Dalmia Bharat Sugar übernimmt die Kontrolle
Dalmia Bharat Sugar wird 51% an Eagle Agrotech Tanzania Ltd halten. Die übrigen 49% übernimmt Symphony Global LLC, die Investmentgesellschaft des emiratischen Unternehmers Mohammed Ali Rashid Alabbar. Damit behält Dalmia Bharat Sugar die Kontrolle, während ein bedeutender Partner aus Dubai beteiligt ist.
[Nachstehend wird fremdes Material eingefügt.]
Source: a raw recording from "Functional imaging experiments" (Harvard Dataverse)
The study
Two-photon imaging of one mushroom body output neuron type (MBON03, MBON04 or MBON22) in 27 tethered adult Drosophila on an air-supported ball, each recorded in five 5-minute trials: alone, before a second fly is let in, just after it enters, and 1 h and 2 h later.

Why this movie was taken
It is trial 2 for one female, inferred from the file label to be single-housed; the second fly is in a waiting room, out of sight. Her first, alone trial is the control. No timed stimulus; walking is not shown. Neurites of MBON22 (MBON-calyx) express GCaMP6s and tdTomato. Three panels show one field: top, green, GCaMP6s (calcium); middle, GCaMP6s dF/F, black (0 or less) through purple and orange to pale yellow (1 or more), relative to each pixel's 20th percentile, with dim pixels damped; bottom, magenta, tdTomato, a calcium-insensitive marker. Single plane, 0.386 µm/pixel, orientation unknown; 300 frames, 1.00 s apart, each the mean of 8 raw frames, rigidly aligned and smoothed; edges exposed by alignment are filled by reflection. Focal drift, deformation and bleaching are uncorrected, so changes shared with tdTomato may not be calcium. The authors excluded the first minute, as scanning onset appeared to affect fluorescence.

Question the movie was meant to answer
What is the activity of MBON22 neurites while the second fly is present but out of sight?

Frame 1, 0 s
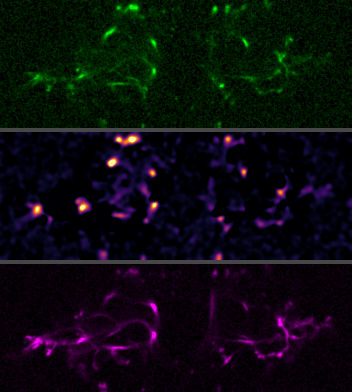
MBON22 is a mushroom body output neuron, one per hemisphere, with dendrites in the main calyx, the posterior pedunculus and the ventral lateral horn and axon terminals in the crepine of both sides (PMC4273437). The main calyx gets over 90% of its sensory information from olfactory projection neurons (PMC7909955), which contact Kenyon cell dendrites there, and MBON22 carries activity from this input region onward. Depolarization opens voltage-gated calcium channels, and GCaMP6s reports the resulting calcium rise, decaying over a second or more, so one-second averages show sustained or clustered activity rather than single spikes. The experiment asks how active these neurites are while another fly is nearby but unseen; odour, sound or vibration might still reach her, though no cue is timed.

The tdTomato marker shows thin, branched neurites on both sides of a sparse gap, probably the midline, as expected for a bilateral pair. GCaMP6s dF/F is high only in scattered short segments, strongest on one side. Much of the long branches that are bright in tdTomato stays dim in GCaMP6s, with dF/F at or below zero. Isolated spots beside such gaps are what tissue lying away from its usual depth would produce, so they do not show a widely raised calcium state. Scanning onset may also have altered the brightness. Nothing here can yet be credited to the hidden fly.

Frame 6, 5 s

Das Unternehmen legte die Investition in einer Börsenmitteilung offen, so Jagran. Das Projekt verbindet indische Erfahrung in der Zuckerindustrie mit Kapital aus den VAE und einem physischen Standort in Tansania. Damit sind drei wirtschaftlich relevante Märkte beteiligt: Indien als Heimat des kontrollierenden Produzenten, die VAE als Basis des Partners und Tansania als Standort für Anbau und Verarbeitung.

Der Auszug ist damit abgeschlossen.